Oct 16 2008

When Parents Face A Serious Illness

Published by Laurie at 2:26 pm under Uncategorized

It seems when you are a kid you view your parent’s health in only one dimension…invincible. I remember feeling that way when I was younger. My father was always a hard working blue collar provider. He worked six days a week and never, (let me YELL this out,) ever complained. Unlike how many of us are today, we gripe about too many things. Life is not fair. It is not always easy. I think people have forgotten that concept.

When my parents were ill, it changed forever the way I remembered them. I know that sounds obvious, but I never thought of my parent’s health when I was very young. You just knew they were going to be around forever, live for a very, very long time. They just were there and did the same things and life was always happening around us, because of them. They were loving and thoughtful parents and you could easily talk with them anytime. They were not materialistic people and I now cherish that more than ever. What was life like back then, when people came over for coffee and just visited?

I had a life altering surgery in 2007, and my life too changed it’s course in ways I would not have expected. Great things happened like getting married and having new in-laws/great grandparents (which I so dearly miss). However, tough things happened too, like never being able to work at what I loved doing, all my life. The biggest change came when I lost my house due to my unemployment and had to move far away from my own kids. That was very hard to do. So, I adjusted and had to regroup and look ahead. I know my story is not as devastating as someone with a terminal illness or loss of limbs. I can’t use my body the way I used to, their are severe limitations. I can’t laugh out loud and sing the way I used to, but I can speak, just quietly. My own kids knew I was told I needed this surgery but none of us realized my life would be changed so permanently. I am 53 and I was not prepared for such abrupt differences in my health.
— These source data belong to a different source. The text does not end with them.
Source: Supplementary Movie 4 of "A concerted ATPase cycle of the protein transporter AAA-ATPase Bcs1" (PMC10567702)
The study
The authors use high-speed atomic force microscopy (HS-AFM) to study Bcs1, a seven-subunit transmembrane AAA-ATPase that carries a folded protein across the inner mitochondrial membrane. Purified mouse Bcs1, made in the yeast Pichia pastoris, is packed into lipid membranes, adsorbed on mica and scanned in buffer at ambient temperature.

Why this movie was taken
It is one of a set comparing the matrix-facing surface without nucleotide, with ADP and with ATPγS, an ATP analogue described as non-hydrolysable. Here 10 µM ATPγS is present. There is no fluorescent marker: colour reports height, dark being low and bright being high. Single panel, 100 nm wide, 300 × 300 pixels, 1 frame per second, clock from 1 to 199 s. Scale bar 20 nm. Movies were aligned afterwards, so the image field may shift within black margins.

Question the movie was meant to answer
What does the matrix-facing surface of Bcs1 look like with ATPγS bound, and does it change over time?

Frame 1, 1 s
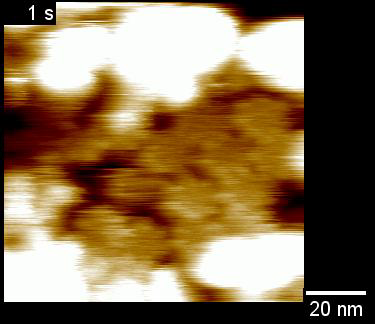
Bcs1 is a seven-subunit AAA-ATPase of the inner mitochondrial membrane. Each subunit has a transmembrane helix, a Bcs1-specific middle domain and a matrix-facing AAA domain that binds ATP between neighbours. Its known client is the Rieske iron-sulfur protein, which folds and receives its cluster in the matrix; its globular domain must then cross the membrane to complete respiratory complex III. A folded domain cannot be threaded through a narrow pore like an unfolded chain. Earlier structures of the mouse protein show a roomy matrix cavity with a mouth about 4 nm wide in the apo and ADP forms; with ATP analogues the cavity shrinks to about a third and the mouth to about 2 nm (PMC11143374). That suggests an airlock-like cycle driven by ATP. Here ATPγS should hold Bcs1 in an ATP-like state, so the tip can test whether the matrix face looks closed, and whether it stays so.

At 1 s, what are probably membrane-embedded Bcs1 heptamers form a crowded patch of intermediate height, with low, blunt mounds roughly 10–15 nm across, about the size expected for one heptamer. I cannot make out seven subunits or a repeated open central cavity. This could fit a contracted face, but tip blunting or mobile domains would also blur a ring. Deep gaps interrupt the patch, and much taller material, probably aggregates or stacked membrane, surrounds it. One frame cannot show whether the surface is stable.

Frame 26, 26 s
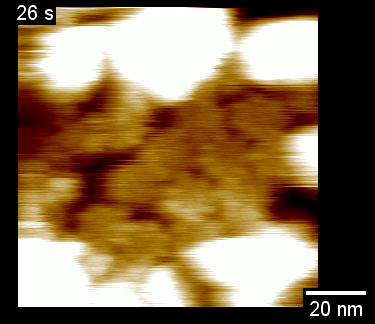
The Bcs1 patch holds its arrangement for 25 s, as expected if ATPγS keeps the heptamers in one ATP-like state. The same low mounds sit between the same deep gaps, and none sinks into a lasting open cavity or visibly swaps places with a neighbour. Their outlines sharpen and blur between scans, but no more than tip contact or scan noise could explain. Crowding probably also keeps the proteins from diffusing. Blunt, unchanging tops fit a contracted matrix face, though individual subunits remain unresolved and a small, fast opening could escape a 1 s scan.

The clear change is at the patch margin. Tall material beside the left-hand gap loses height in steps, showing a rim around a shallow dip from about 9 to 16 s, and a small knob below the upper mass flattens by 13 s. The rim is about 13 nm from crest to crest, nearly twice the roughly 7 nm of the open rings in this study's apo movie, so I would not call it an opening heptamer; loosely bound protein or membrane being moved or removed by the tip is more likely.

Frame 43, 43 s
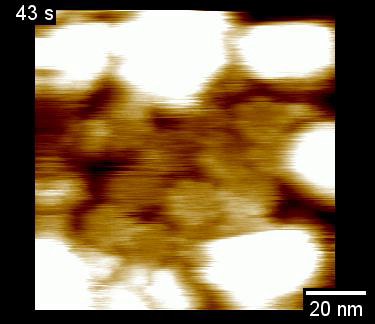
The Bcs1 heptamers still keep their places and blunt tops at 43 s, so the patch continues to behave as ATPγS-held proteins in one state would. The mound near the patch centre stands out more clearly from its neighbours in several scans and is still rounded at 43 s, with no central cavity. Its sharper outline comes and goes, so it probably reflects tip contact or small height and tilt changes, not a conformational switch. It measures about 13–15 nm across at half its height, a plausible width for one heptamer seen through a tip that broadens it.

The upper-left part of the patch is less steady. A knob beside the tall material rises by 35–37 s and is largely gone by 40 s, then a weaker one appears nearer the left-hand gap. Loosely held protein or a mobile, poorly packed heptamer could do this; nothing shows a completed opening and closing cycle.

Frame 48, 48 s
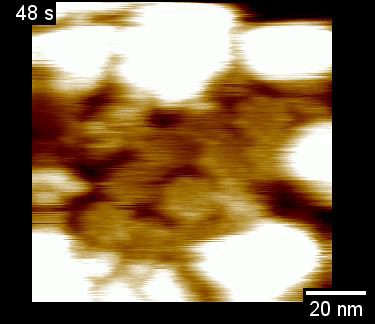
The central Bcs1 heptamer keeps its blunt, filled top through these five seconds, which again fits a matrix face that stays contracted with ATPγS bound. A darker groove now separates it more clearly from the protein above, most evidently from 46 s, yet its top develops no lasting pit. The better outline probably means that the neighbouring contact sits slightly lower or that the tip tracks the edge better; an opening AAA ring should instead lower the centre of the mound.

The less stable material is again at the patch edges. A small knob beside the upper-right protein, present at 43–45 s, weakens at 46 s and is nearly gone by 47–48 s, while the upper-left knob becomes several short ridges. Loosely held protein or tilting of poorly supported heptamers could explain both. Neighbours packed around the central heptamer probably restrain it, so steadiness there cannot be credited to ATPγS alone.

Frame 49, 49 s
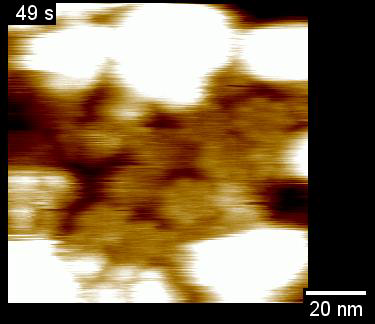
The packed Bcs1 heptamers keep their neighbours and filled tops, so this second gives no sign that the ATPγS-held matrix face opens. The central heptamer still sits below the same groove with no pit in its top. The lower-left protein loses some of its rounded outline, but not by more than the earlier flicker between scans.

The material bordering the left gap is what changes. At 48 s it reaches toward the packed proteins as a narrow wedge, with abrupt scan-line jumps below it. By 49 s its point has drawn back 4–5 nm, close to where it stood at 47 s, it fills more of the space below, and a continuous groove separates it from the patch. The field shifted about 8 nm, exposing more of this material, but that does not explain the change in the part visible in both scans. A wedge that lasts one scan and comes with line jumps suggests loosely held protein or membrane pushed by the tip. Its uneven surface does not identify it as an opening heptamer.

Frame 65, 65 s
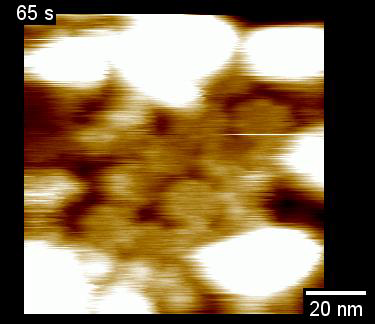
The ATPγS-held Bcs1 heptamers keep their places and filled tops for another 16 s, extending the evidence for a stable, probably contracted matrix face. The upper-right protein becomes better defined from about 50 s, and by 62–65 s it is a flat-topped disc about 17 nm wide, somewhat broader than the central one. A deeper groove around it, with no deep central pit, suggests better tip access or a slight settling of its surroundings rather than a change in its AAA ring. A small dip just below it varies in contrast but stays in one place; it lies where this disc meets the next, so a gap between neighbours is likelier than a cavity.

The border of the right-hand gap is newly restless: from 53 s a short, raised streak flickers there beside the central heptamer and is still present at 65 s. A poorly supported protein or adsorbed material could produce it. Beside the left gap the loose material stays broad until 62 s, then by 65 s is again a wedge with a lowered, streaky part beneath, so the 49 s rearrangement was reversible. Across that gap, an 8 nm knob stands out on a packed protein at 65 s; it is smaller than a heptamer, so it may be a raised part of one or adsorbed material.

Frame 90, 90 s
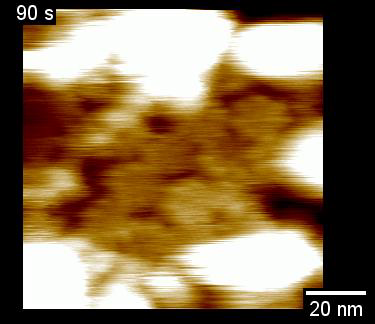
The Bcs1 heptamers keep their neighbours and filled tops through 90 s, so ATPγS-held proteins still show no lasting opening of the matrix face. The upper-right protein is the best test: it stays a flat disc 17–18 nm wide, with at most a shallow central dip, and its edge looks notched at 74 and 90 s. Taking the scans together, about six small lobes keep fixed places round its rim, mostly 40–65° apart. That is close to the 51° of a sevenfold ring, so they probably mark individual AAA subunits, although the seventh is not separated. Much of the patch, most strongly its upper part, looks lower at 82–86 s and recovers by 90 s. Because neighbouring proteins dim together and tall masses smear, a height-baseline or tip-tracking error explains this better than a coordinated contraction.

The 8 nm knob across the left gap is gone by 69 s, and the streak at the right-hand gap by 70 s, which favours briefly adsorbed material or mobile domains over a stable part of the ring. The hollow between the lower-left and central proteins is shallower by 90 s; slight tilting or weaker tip access could explain it. A roughly 8 nm pit below the upper mass persists. It could be a packing gap or a cavity, but without a resolved ring I cannot call it an open heptamer.

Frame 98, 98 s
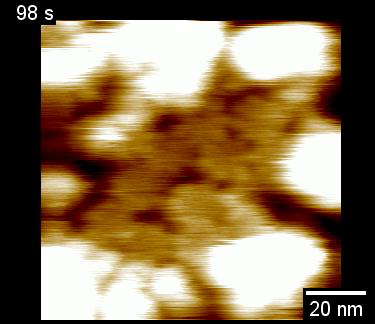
The ATPγS-held Bcs1 heptamers keep their places and filled tops through 98 s, with no lasting central opening, while the material around them rearranges. The upper-right protein is no longer set apart on its outer side: the groove there fills between 95 and 97 s, and by 98 s a small knob about 10 nm wide sits in it. Because the protein's centre neither sinks nor rises clearly, protein or membrane moving into the groove fits better than a change in its AAA ring.

The knob beside the left gap also grows taller from about 95 s and stays so, while the tall mass below the central heptamer draws its left end back by several nanometres and spreads away from the patch. These unsynchronised changes suggest loosely held material, perhaps pushed by the tip. The hollow between the lower-left and central proteins is distinct again by 94–98 s, so its shallowing at 90 s was not lasting settling; variable tip access or slight tilting remains possible.

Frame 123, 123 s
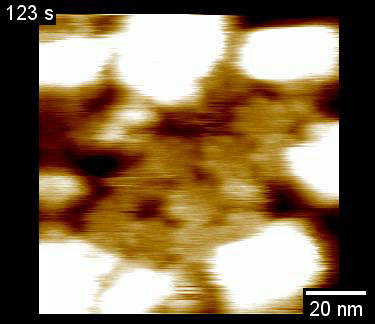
The ATPγS-held Bcs1 heptamers still keep their neighbours, and the well-defined ones their filled tops, so the matrix face shows no lasting opening through 123 s. One change is beside the central heptamer, on the border of the right-hand gap, at the site of the 53–69 s streak. The shoulder there starts to divide by 106 s, and from about 110 s a raised knob persists, about 11 nm long but only 6–7 nm across. The short side is narrower than a heptamer; a poorly supported protein tilting upward, a mobile domain or adsorbed material could produce it. Its position at a free edge suggests that looser packing matters more than a nucleotide-driven switch.

The other change is inside the upper patch. Between 121 and 123 s the surface between the pit below the upper mass and the upper-right protein drops, and the pit opens into a streaky trough reaching that protein. The upper-right disc keeps its height in the same scan lines, so this is a local loss and not a baseline shift. Protein or membrane there may have sunk, tilted or been removed by the tip; without a surrounding ring it is not an opening AAA cavity. The small knob outside the upper-right protein fades by about 106 s, supporting loosely held material there.

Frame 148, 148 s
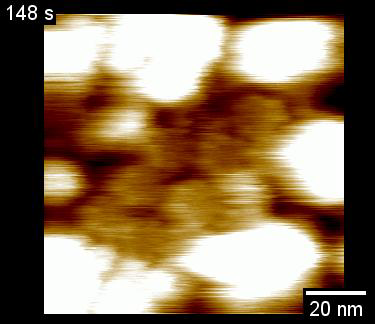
The well-defined ATPγS-held Bcs1 heptamers keep their neighbours and filled tops through 148 s, but the upper patch between them has changed lastingly. The trough between the pit and the upper-right protein does not close: it narrows at 126–130 s, still covers about 100 nm² at 131 s against roughly 10 nm² before 120 s, and reaches about 140 nm² by 148 s, near the footprint of one heptamer. The upper-right protein beside it regains its rounded, notched outline from about 135 s and holds the height it had in the first 90 s, as does the protein beside the left gap. A local loss or sinking of packed protein or membrane therefore explains the lower upper patch better than a baseline shift; nothing shows a ring opening there. The protein below the upper-right one also dims, and the central one starts to by 145 s.

The knob at the right-hand gap persists until 144 s, then breaks into streaks at 148 s, probably because poorly held protein moves under the tip. Beside the left gap, two short ridges merge into one compact knob by about 142 s. The tall mass below the central heptamer extends its left end about 7 nm along the patch in gradual steps, which loose material or poorer tip tracking could produce.

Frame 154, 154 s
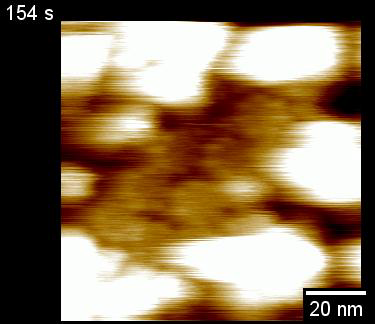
The ATPγS-held Bcs1 heptamers keep their places for another six seconds, and none shows a central opening, but the central heptamer loses height. Its top, already dropping at 145–148 s, settles at a lower level by about 152 s while the proteins beside the left gap and at upper right do not change. Because the fall is local and leaves the top filled, a slight settling or tilt of this protein, perhaps as its support changes, is more likely than an opening AAA ring; a scan-line levelling error beside the tall knob remains possible.

At the poorly supported border of the right-hand gap, the knob that streaked at 148 s was not lost: from 150 s it is compact again, 11–13 nm long but narrower across its short axis, and it flickers in height from scan to scan. From 151 s a shallow, streaky groove runs in from the gap beneath it, and by 154 s it partly separates the knob from the shoulder below. A loosely packed protein settling or tilting, or adsorbed material held at one site, could explain this; the groove does not enclose a ring. The trough between the pit and the upper-right protein stays open. At 154 s that protein blends into its outer neighbour, but tall masses smear too, so one scan does not show a conformational change.

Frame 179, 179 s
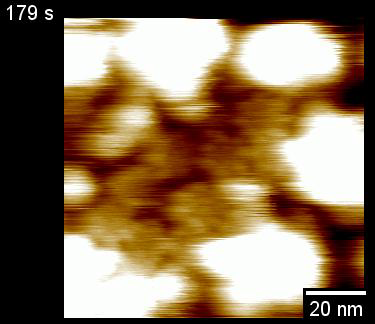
The well-defined ATPγS-held Bcs1 heptamers keep their neighbours and filled tops through 179 s, so the evidence against a lasting opening of the matrix face now spans almost three minutes. The central protein is outlined more sharply at 158 s and again later; its top stays at the lower level it reached by 152 s, without a pit. The sunken strip beside the upper-right protein deepens until about 170 s and spreads toward the groove above the central protein, leaving the discs on its far side standing out. Packed protein or membrane has probably been lost or has settled there, and the surviving neighbours do not move in to fill the space.

The knob at the right-hand gap keeps switching: it flashes tall at 159 s, spreads into a streaky strip by 162 s, is compact and taller at about 164–170 s, dims at 175 s, and by 179 s has a sharp crest above streaks. This repeated reversal at one site favours a tethered, poorly supported protein or domain moving under the tip over freely adsorbed material, although a fast switch cannot be excluded.

Nearby, the tall mass below the central heptamer withdraws its left end by roughly 6 nm, mostly by 162 s. The material beside the left gap divides into two parts by 171 s, and a low ledge appears under the upper mass by about 175 s, probably loose material shifting.

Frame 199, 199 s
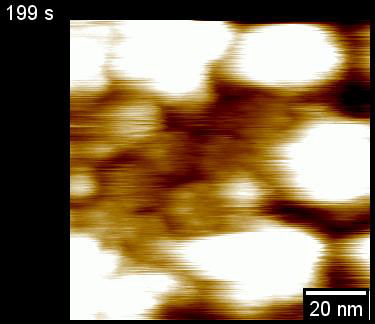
The recognisable ATPγS-held Bcs1 heptamers keep their neighbours to the end of the movie, and none shows a lasting opening of its matrix face in 199 s. The sunken strip between the pit and the upper-right protein regains some height around 180–185 s, beneath the new ledge, but remains open at 199 s, so this part of the patch does not return to its earlier state. The upper-right protein and the hollow beside the lower-left protein lose contrast at 199 s, but tall masses smear too, so poorer tip tracking is likelier than a shape change.

The knob at the right-hand gap is tall at 182 and 189 s, low at 186 and 196 s, and compact again at 199 s. Its return to one site every few seconds strengthens the case for a tethered, poorly supported protein or domain, though not for a nucleotide-driven cycle. The tall mass below the central heptamer extends about 3 nm at 186 s, slips back by 190 s, and reaches about 7 nm in the last smeared scans, so part of this is probably tip tracking. Material beside the left gap merges and flattens.

The absence of opening fits ATPγS arresting the cycle, but crowding may contribute, and this movie alone cannot prove the contracted state.

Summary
Bcs1 is a heptameric AAA-ATPase that carries the folded Rieske protein across the mitochondrial inner membrane. Earlier cryo-EM work suggests an airlock-like cycle, in which a matrix cavity that is roomy in the mouse apo and ADP forms contracts in an ATP-like state (PMC11143374). Here ATPγS should hold the proteins in that state. From 1 to 199 s, recognisable heptamers stay beside the same neighbours. The best-defined tops are flat or blunt and without a lasting central pit: the central protein, about 13–15 nm wide, and the upper-right one, about 17 nm wide with a notched, lobed rim.

The patch is not wholly steady. From 121–123 s the surface between the pit below the upper mass and the upper-right protein sinks and does not recover, and the central protein's top drops to a lower level by 152 s. At the margins, loose material beside the left gap changes shape repeatedly, and a raised spot at the right-hand gap flickers at 53–69 s and, as a knob, from about 106 s to the end. Crowding probably helps hold neighbours in place, so stability cannot be credited to ATPγS alone.

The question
The movie answers in large part. With ATPγS, the matrix-facing surface looks like low, filled, flat discs, most clearly at 48 s (central protein) and 74–90 s (upper-right protein). Averaged scans show about six fixed lobes round the upper-right rim, spaced as a sevenfold ring would allow. In this study's apo movie, averaged rings dip in the centre by more than half their height above the surrounding grooves; here the dip is about a fifth or less. The averaged ADP proteins dip little too, so the missing pit alone separates this state from apo better than from ADP. I see no opening in scans from 1 to 199 s and no conformational cycle. This fits a contracted, arrested state but does not prove it: the tip could hide a 2 nm mouth, openings shorter than about a second could be missed, and outlines at 199 s are too weak to judge.

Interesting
1. The knob at the right-hand gap, about 11–13 nm long and 6–7 nm across, alternates between compact and streaky from 148 to 199 s. It could be a tethered domain or a poorly supported heptamer tilting under the tip. Confidence in the site is high, in the cause low. Varying tip force and scanning faster along one line would separate tip-driven from spontaneous motion.

2. A pit about 8 nm wide below the upper mass opens at 121–123 s into a trough that persists, covering about 140–180 nm² at 148–170 s, near the footprint of one heptamer. A packed protein may have sunk or been lost, or membrane may have settled. The upper-right disc keeps its height, so confidence in a local, lasting change is high, in the cause low. Heights referenced to bare mica and imaging at lower force would test this.

3. The lobes round the upper-right disc keep their places in averages from separate parts of the movie, so they are probably AAA subunits; confidence is moderate, because the seventh is not separated from a neighbour. Sparser packing and a sharper tip should show whether all seven are present and equal.

Yet, this is what life seems to do to us sometimes, brings us the unexpected.

You have to be a very optimistic person and be so grateful for what you have, the love of family and friends. You have to learn to be patient and accept some truths. Illnesses changes the dynamics of a family, you get scared then you get frustrated, then even angry. Then you learn to cope. My message on this post is to love your life, change your life, do something positive, and embrace where you are or where you need to go. It all can change in an instant. Tell your loved ones you love them and appreciate them and live your life being your best person. Be kind to others and treat one another with respect. Life is short. Feel happier. Give our kids those important “Life Lessons” and be real as a parent. Someday our children will be faced with a parent’s health crisis, and we as parents don’t need them to “fix” the situation, but we need them to be able to cope with maturity and love and compassion. This is why we need to teach them Life is not always fair and easy. You do not get everything you want, nor should you. Compassion and love will get you through these tough times. so please teach that to your children.